> _What is being asked_
Copy out the entries below exactly as they stand, but only from the line containing "Question the movie was meant to answer" through the line containing "Frame 1, 0.0 h".

Source records
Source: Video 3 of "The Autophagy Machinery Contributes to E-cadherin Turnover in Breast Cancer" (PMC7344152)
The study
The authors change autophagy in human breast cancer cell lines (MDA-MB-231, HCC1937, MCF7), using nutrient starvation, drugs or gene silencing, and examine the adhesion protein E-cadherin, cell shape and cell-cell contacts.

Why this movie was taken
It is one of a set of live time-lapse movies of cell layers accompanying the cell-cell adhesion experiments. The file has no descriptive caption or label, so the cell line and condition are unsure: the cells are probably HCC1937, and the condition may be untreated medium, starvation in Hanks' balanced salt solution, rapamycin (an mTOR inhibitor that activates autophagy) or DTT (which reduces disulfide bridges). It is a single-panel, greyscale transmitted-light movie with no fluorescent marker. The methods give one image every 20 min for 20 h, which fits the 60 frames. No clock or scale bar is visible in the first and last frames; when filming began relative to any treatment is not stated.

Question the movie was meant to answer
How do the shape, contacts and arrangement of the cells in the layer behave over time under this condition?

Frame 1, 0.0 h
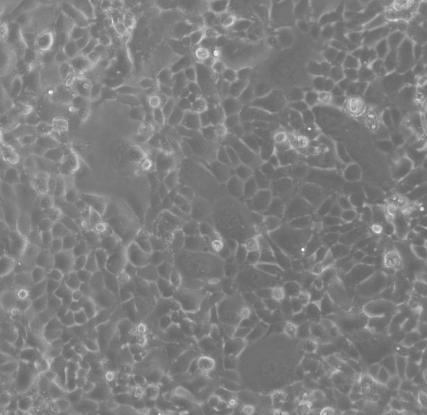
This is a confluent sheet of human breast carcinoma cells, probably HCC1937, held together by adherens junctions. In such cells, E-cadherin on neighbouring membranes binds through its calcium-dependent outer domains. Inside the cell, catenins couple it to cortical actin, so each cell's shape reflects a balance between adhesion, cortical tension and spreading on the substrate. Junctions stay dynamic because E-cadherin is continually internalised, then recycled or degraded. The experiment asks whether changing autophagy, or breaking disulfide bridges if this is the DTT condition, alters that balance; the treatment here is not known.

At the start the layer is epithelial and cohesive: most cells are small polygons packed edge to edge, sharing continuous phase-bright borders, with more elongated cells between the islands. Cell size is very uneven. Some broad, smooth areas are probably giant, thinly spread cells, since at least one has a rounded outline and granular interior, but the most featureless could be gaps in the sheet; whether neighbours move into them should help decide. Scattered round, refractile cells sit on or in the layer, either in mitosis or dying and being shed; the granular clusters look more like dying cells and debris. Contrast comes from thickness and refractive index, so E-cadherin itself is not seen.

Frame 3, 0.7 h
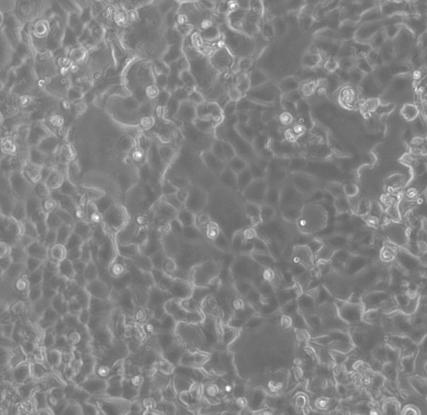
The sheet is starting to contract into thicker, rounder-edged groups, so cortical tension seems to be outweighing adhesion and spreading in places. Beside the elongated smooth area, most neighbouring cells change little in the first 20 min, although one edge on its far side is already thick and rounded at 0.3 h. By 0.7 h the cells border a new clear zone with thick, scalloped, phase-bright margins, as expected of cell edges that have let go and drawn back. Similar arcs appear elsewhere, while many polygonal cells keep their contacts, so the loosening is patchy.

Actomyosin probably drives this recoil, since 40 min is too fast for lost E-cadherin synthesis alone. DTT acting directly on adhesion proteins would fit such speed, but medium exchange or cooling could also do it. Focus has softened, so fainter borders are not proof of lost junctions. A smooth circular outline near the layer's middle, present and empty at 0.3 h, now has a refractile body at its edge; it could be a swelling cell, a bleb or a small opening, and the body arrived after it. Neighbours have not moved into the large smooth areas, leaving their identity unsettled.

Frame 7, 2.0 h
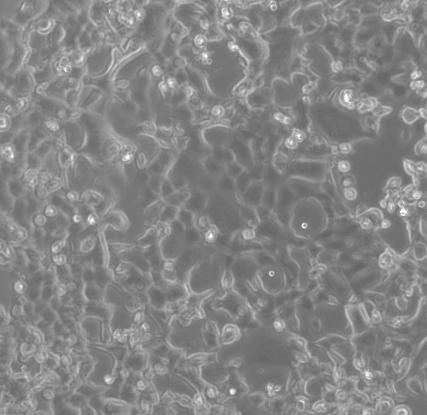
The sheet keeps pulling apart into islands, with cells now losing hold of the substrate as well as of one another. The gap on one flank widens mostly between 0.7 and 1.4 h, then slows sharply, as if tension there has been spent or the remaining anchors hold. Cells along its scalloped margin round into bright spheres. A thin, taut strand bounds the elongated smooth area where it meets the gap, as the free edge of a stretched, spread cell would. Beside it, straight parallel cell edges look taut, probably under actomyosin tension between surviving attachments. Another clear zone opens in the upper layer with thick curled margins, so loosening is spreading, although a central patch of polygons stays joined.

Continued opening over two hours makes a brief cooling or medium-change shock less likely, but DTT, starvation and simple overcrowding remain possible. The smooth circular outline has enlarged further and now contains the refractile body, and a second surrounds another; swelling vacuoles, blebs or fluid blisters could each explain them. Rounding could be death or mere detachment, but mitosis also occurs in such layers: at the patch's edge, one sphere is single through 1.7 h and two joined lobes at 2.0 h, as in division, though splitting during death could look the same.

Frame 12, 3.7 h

> _Solution to this problem_
Question the movie was meant to answer
How do the shape, contacts and arrangement of the cells in the layer behave over time under this condition?

Frame 1, 0.0 h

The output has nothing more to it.